**TO DO:**
With the pictures left out, retype exactly the lines below starting at the line that contains "Does calcium signal" and ending at the line that contains "Frame 134, 50.7 s".

+++++

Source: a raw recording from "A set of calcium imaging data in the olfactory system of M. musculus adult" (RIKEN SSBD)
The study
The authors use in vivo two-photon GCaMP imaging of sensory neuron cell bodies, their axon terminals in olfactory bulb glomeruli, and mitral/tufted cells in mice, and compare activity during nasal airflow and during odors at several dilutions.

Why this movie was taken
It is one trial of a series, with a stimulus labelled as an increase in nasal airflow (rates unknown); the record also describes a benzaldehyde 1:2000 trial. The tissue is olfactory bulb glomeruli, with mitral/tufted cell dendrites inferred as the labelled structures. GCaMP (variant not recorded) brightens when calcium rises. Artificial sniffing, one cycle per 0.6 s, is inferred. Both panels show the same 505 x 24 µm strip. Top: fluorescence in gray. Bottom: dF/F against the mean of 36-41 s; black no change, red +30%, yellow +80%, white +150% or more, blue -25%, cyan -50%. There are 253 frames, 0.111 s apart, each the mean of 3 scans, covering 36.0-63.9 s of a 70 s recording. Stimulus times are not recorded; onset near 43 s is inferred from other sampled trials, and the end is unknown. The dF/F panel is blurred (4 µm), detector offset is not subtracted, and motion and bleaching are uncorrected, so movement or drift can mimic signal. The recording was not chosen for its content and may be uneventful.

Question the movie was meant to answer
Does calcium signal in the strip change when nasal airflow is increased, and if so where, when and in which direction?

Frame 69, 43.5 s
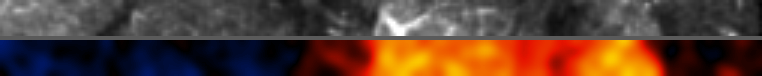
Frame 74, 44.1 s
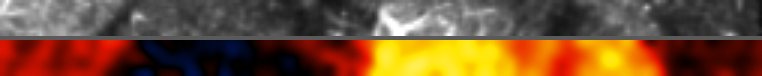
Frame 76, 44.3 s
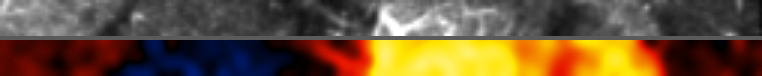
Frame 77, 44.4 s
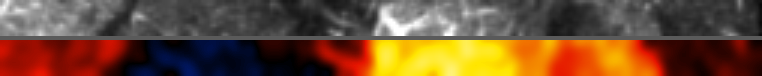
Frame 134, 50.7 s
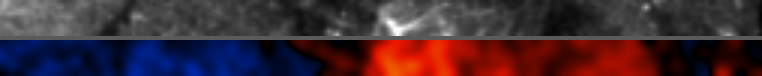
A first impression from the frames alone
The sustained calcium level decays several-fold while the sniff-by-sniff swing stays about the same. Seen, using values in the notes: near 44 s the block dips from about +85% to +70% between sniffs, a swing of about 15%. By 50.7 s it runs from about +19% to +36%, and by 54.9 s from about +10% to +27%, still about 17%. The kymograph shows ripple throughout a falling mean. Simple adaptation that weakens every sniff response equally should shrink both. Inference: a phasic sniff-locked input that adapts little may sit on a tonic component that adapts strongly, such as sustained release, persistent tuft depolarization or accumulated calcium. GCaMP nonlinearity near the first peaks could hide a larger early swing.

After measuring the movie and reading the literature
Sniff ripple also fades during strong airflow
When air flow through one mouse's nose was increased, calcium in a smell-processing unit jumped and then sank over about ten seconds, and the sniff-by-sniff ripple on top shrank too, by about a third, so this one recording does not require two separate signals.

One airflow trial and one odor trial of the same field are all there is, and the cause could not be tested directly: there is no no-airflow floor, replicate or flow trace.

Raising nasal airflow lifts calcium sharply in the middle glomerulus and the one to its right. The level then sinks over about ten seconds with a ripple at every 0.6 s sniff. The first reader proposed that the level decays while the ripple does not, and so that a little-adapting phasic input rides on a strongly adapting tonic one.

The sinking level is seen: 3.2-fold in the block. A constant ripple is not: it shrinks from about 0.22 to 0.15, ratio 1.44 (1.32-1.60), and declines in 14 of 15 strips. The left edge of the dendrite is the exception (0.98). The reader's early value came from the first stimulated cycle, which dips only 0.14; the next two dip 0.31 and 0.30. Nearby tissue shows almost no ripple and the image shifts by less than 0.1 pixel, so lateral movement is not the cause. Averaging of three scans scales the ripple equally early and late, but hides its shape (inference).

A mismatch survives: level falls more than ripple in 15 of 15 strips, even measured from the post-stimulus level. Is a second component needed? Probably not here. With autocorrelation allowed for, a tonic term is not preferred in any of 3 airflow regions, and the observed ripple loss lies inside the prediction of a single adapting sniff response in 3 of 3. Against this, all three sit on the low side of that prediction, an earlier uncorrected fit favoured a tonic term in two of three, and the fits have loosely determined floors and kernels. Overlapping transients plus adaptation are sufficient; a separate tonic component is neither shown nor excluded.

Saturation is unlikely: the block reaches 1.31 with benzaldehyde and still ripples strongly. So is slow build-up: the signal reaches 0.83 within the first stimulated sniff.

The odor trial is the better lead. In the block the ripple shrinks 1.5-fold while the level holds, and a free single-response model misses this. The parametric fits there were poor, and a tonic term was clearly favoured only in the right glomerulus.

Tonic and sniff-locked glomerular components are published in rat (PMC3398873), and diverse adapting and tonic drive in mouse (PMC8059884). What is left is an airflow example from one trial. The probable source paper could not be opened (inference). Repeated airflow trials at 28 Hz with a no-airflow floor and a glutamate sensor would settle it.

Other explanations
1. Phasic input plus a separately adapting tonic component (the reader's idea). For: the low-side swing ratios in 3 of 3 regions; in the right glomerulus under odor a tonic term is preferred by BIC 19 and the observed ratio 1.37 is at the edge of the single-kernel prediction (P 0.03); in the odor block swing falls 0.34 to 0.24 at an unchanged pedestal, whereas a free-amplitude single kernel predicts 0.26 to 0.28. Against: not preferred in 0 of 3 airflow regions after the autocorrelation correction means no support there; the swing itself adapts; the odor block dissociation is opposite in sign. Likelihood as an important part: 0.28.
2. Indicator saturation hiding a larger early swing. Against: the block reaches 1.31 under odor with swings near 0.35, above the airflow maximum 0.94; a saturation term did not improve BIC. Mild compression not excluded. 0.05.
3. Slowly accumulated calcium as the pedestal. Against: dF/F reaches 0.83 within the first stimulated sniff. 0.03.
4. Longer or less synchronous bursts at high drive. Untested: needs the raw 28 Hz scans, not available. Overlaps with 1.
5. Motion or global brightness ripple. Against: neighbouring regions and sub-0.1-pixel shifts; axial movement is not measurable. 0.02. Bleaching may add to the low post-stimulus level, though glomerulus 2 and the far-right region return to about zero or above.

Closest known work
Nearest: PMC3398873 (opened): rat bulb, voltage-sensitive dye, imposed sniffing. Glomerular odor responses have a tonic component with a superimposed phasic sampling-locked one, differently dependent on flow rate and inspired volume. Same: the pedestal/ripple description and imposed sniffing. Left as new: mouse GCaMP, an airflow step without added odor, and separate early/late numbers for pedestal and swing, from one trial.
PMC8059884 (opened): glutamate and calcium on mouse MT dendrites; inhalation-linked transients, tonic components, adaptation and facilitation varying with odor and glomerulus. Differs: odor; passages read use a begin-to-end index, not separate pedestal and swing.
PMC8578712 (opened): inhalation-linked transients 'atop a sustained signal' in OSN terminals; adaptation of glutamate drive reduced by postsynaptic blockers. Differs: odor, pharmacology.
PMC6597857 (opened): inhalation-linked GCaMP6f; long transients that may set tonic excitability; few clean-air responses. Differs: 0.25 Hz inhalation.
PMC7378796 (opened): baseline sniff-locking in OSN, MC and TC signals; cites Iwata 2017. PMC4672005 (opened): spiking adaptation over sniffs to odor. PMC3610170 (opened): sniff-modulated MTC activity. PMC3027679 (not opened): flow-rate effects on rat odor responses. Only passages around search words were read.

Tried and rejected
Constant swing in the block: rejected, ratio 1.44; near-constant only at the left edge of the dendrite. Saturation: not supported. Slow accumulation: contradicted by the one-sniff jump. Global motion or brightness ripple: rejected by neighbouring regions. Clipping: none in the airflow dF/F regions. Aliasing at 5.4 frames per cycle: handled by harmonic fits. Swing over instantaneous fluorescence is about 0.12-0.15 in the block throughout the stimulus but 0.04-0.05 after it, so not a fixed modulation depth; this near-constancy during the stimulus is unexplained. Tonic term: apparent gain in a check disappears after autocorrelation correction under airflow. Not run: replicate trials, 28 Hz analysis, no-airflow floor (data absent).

+++++

**COMPLETED TASK:**
Does calcium signal in the strip change when nasal airflow is increased, and if so where, when and in which direction?

Frame 69, 43.5 s
Frame 74, 44.1 s
Frame 76, 44.3 s
Frame 77, 44.4 s
Frame 134, 50.7 s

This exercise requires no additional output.